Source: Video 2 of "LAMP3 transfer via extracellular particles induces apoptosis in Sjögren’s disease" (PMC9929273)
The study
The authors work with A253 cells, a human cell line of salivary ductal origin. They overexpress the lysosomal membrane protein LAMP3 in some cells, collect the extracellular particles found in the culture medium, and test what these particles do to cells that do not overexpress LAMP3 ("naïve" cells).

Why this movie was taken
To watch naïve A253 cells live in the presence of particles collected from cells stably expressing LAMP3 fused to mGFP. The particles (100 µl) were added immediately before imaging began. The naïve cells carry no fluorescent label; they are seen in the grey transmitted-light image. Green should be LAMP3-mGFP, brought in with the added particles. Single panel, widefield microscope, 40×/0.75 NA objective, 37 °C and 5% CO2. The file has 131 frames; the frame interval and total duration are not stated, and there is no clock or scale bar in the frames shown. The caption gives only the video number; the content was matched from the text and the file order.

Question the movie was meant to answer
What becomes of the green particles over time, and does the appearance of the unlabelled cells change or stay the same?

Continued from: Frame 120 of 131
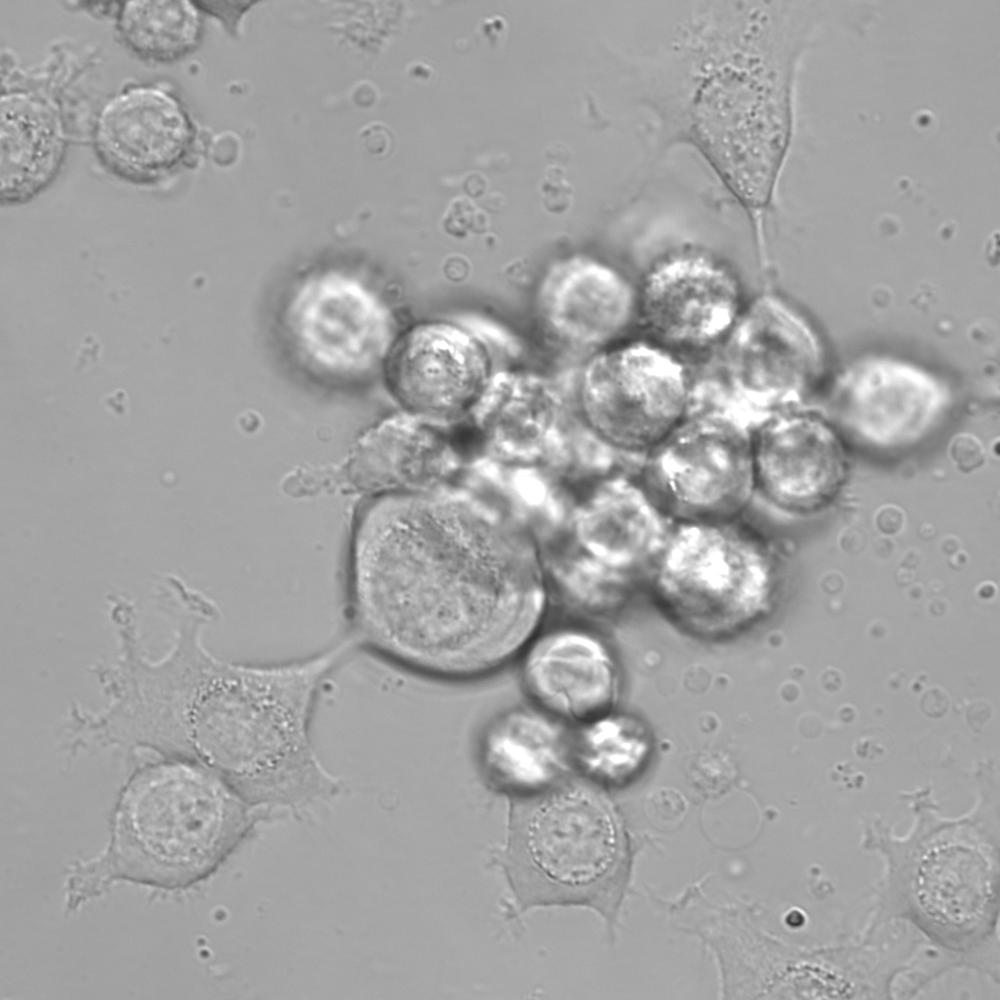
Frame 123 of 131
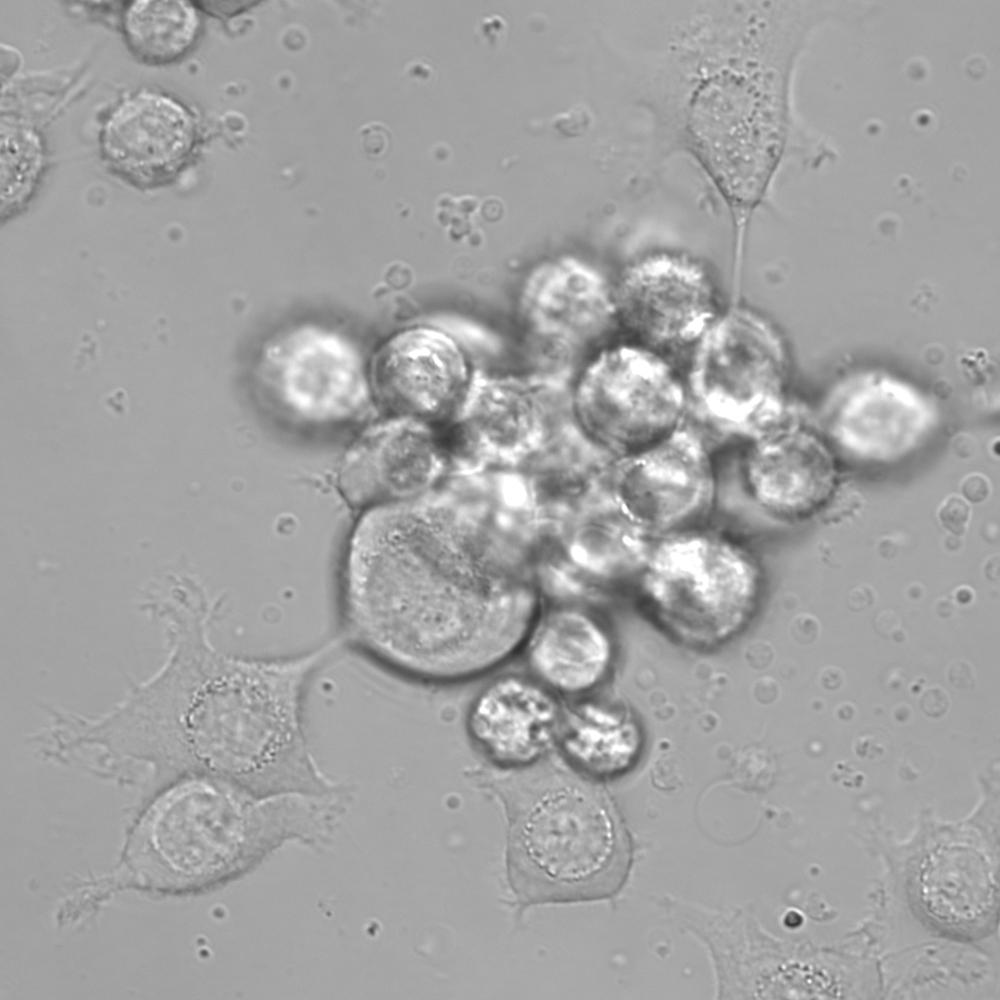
The mound's outlying cells keep testing new footholds while its core stays cohesive. The clearest advance is in the far pair: the rounder member steadily pushes a broad, ruffled lobe along its partner's lower edge and draws out into a spindle, probably by actin-driven protrusion, while the partner's own outer fringe extends. The granular cell above the lobed cell pulls in its trailing strand to a short tuft and gathers its organelles toward the mound, leaving a clear, thin-membraned end.

The small creased sphere swings briefly off the lobed cell, then settles back as its creases soften. The two bodies beyond it lift away from the separate cell below, whose lower spikes shorten into a smoother margin. They now look lumpy and similar in size; blebbing or cell damage could explain this, and division remains unproven. The granular cell's tether lengthens but holds.

LAMP3-mGFP remains undetectable, giving no evidence of uptake.

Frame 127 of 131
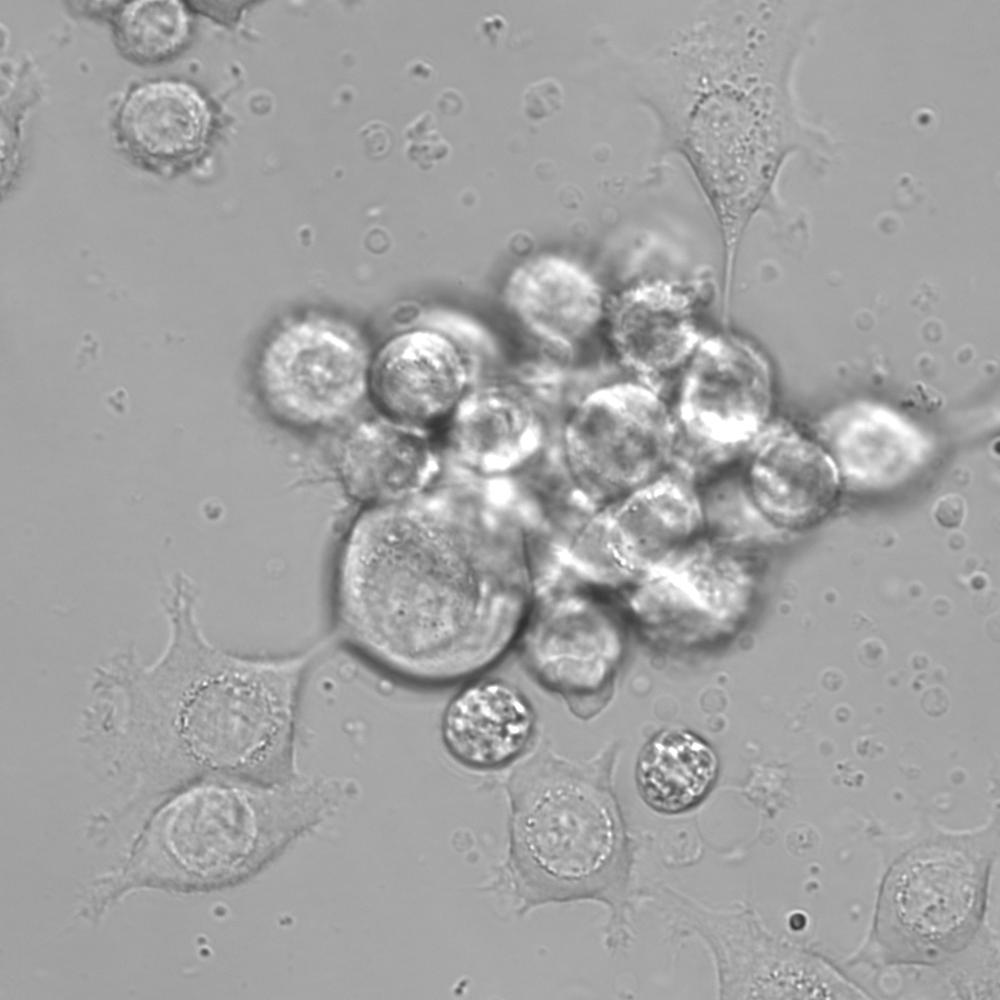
The two lumpy bodies beneath the mound have let go of each other and rounded up. One smooths first beside the lobed cell, then its partner moves abruptly to the far side of the separate cell and becomes a matching sphere. Both are packed with coarse, refractile vesicles and show no clear nucleus. This suggests vacuolated, stressed or dying cells that have lost adhesion. One such sphere was already visible while it circled the small cell, so the vesicle-filled state is older than this separation and now shows in both.

The neighbouring creased cell pushes out a smooth, organelle-poor tongue and quickly draws it back to a small cap, behaviour more like a bleb than a stable lamella. The separate cell below reverses its recent smoothing, growing pointed processes at its upper and lower corners, probably renewed actin-driven probing. In the far pair, the rounder member's broad lobe tapers while its partner gathers its outer fringe into a ruffled lamella.

The mound's core stays cohesive. No LAMP3-mGFP is detectable, including in the vesicle-filled spheres; since the label has faded even on debris outside the cells, its absence neither links those vesicles to particle uptake nor excludes it.

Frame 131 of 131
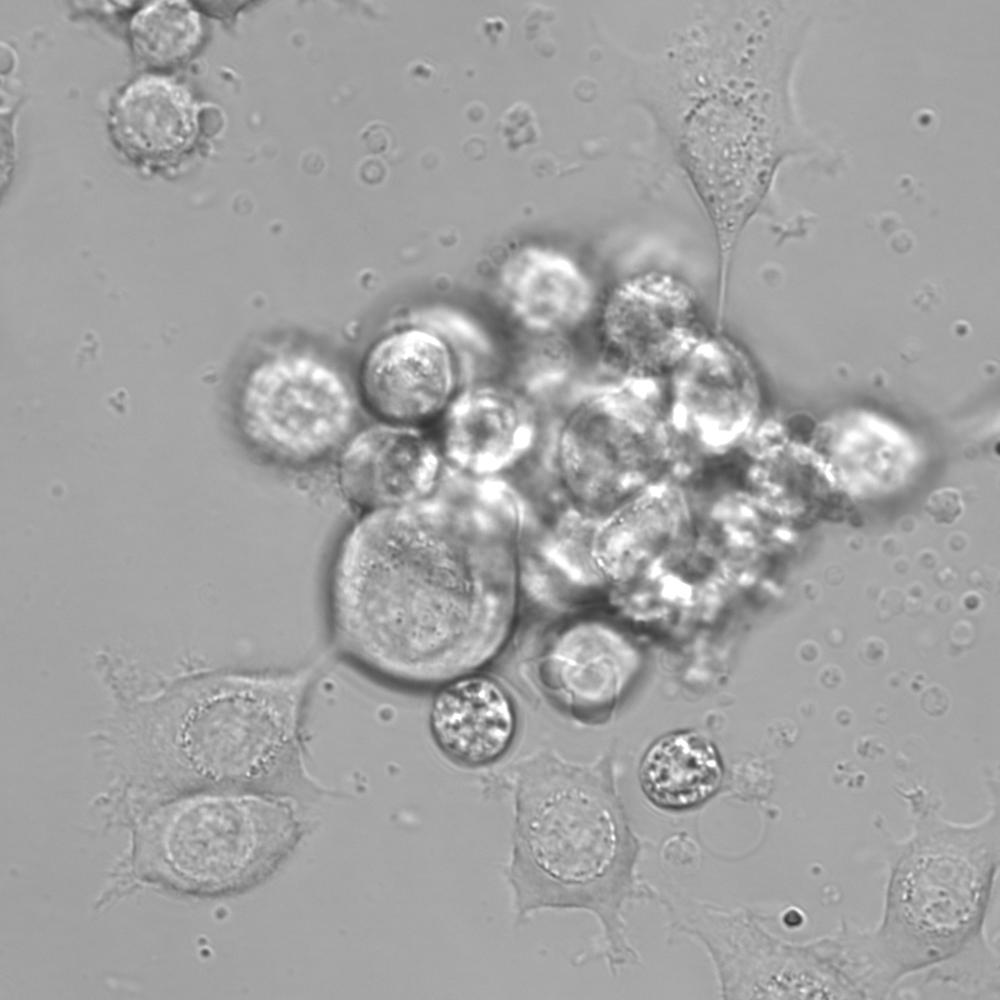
Cells on the mound's flank away from the lobed cell appear to be breaking down. The already lumpy cell at the lower edge coarsens first and sheds blurred fragments. Its neighbour beside the bright outer cell then loses its round outline, and soon both merge into a heap of blebs with no clear boundaries. This resembles apoptotic blebbing, where contraction tears membrane from the cortex, though without a death marker, other forms of lysis or violent blebbing remain possible. My statement that the mound's core stays cohesive now holds only for the rest of the pile.

Living remodelling continues. The creased cell withdraws its tongue, smooths, then puts out new thin veils. In the far pair, the rounder member retracts its tapered end into an oval while its partner loses its upper spike. The vesicle-filled spheres persist.

LAMP3-mGFP remains undetectable. The movie therefore ends with changing cell shapes and some probable death, but without demonstrated uptake or a control to link either to the particles.

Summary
A253 cells balance cell-cell adhesion and cortical tension, which hold them in compact groups, against substrate grip and actin-driven protrusion, which spread them. LAMP3-mGFP marks donor membrane on the added particles. Times are frame numbers because the interval is unknown.

At frame 1 a taut mound sits among rounded and spread cells, with three LAMP3-mGFP bodies outside. By frames 18-35 marginal cells, including the lobed cell, flatten out and the mound loosens. By frames 68-72 its cells read as separate spheres. Marginal cells then re-wrap the underside (75-86), but the seam splits by frame 95. Outlying cells repeatedly spread, retract and bleb throughout, whereas the separate cell below stays spread after about frame 79.

A large LAMP3-mGFP aggregate reaches the mound by frame 6, comes and goes beneath it, and ends on debris (86-107); another body drifts free (74-106). Both fade, and nothing is detectable from 108. A vesicle-filled sphere is visible from 99 and two by 127, and one flank of the mound breaks into blebs by 131, probably cell death.

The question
The movie answers partly. The large particles stay outside the cells: they touch the mound's border, pass over one flattened cell and are left outside as it rounds (39-43), and lie on debris or drift past. One small spot moves with the mound's cells at 17-23, so it is bound to or inside one; no other cell-associated spot lasts, and uptake is not shown. The label fades on debris that stays sharp, and LAMP3-mGFP dims by about 45% over 12 exposures in the donor-cell movie, so bleaching is likely. Most fluorescent proteins also lose signal in acidic organelles (PMC6032295). Loss of signal is therefore neither entry nor its absence.

Cell appearance clearly changes: compare frames 1, 72, 111 and 131. The mound loosens, some cells spread, and others probably die. Cells without visible particle contact also reshape, and there is no untreated control, so this movie cannot show that the particles cause these changes.

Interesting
1. Detached cells become packed with coarse, refractile vesicles, one by frame 99 and a second by 123-127, long before the flank breaks down. This could reflect swollen endolysosomes, lipid droplets or a dying state; I am confident of the appearance, not the cause. LysoTracker, a lipid dye and annexin V/propidium iodide, with and without particles, would separate these.

2. The mound changes from one smooth body to distinct spheres, with a temporary wrapping layer (1, 72, 86, 111). Cell-cell adhesion may be weakening while tension persists. The loosening is clear; the mechanism is a guess. E-cadherin and myosin reporters, myosin inhibition, and control-particle and untreated movies would test it.

3. A small LAMP3-mGFP spot keeps its place among the mound's cells as they move (17-23), unlike the large bodies, whose signal and vesicle image shift as if one drifting body were recorded twice. Small particles may be the ones that bind or enter. My confidence is high that it moves with the mound, low that it is inside; confocal sections with a membrane dye and an acid-stable, bleach-resistant tag would test it.

--- WORK INSTRUCTION ---
Extract all lines from the data in which "extracellular" is found.

--- COMPLETED TASK ---
Source: Video 2 of "LAMP3 transfer via extracellular particles induces apoptosis in Sjögren’s disease" (PMC9929273)
The authors work with A253 cells, a human cell line of salivary ductal origin. They overexpress the lysosomal membrane protein LAMP3 in some cells, collect the extracellular particles found in the culture medium, and test what these particles do to cells that do not overexpress LAMP3 ("naïve" cells).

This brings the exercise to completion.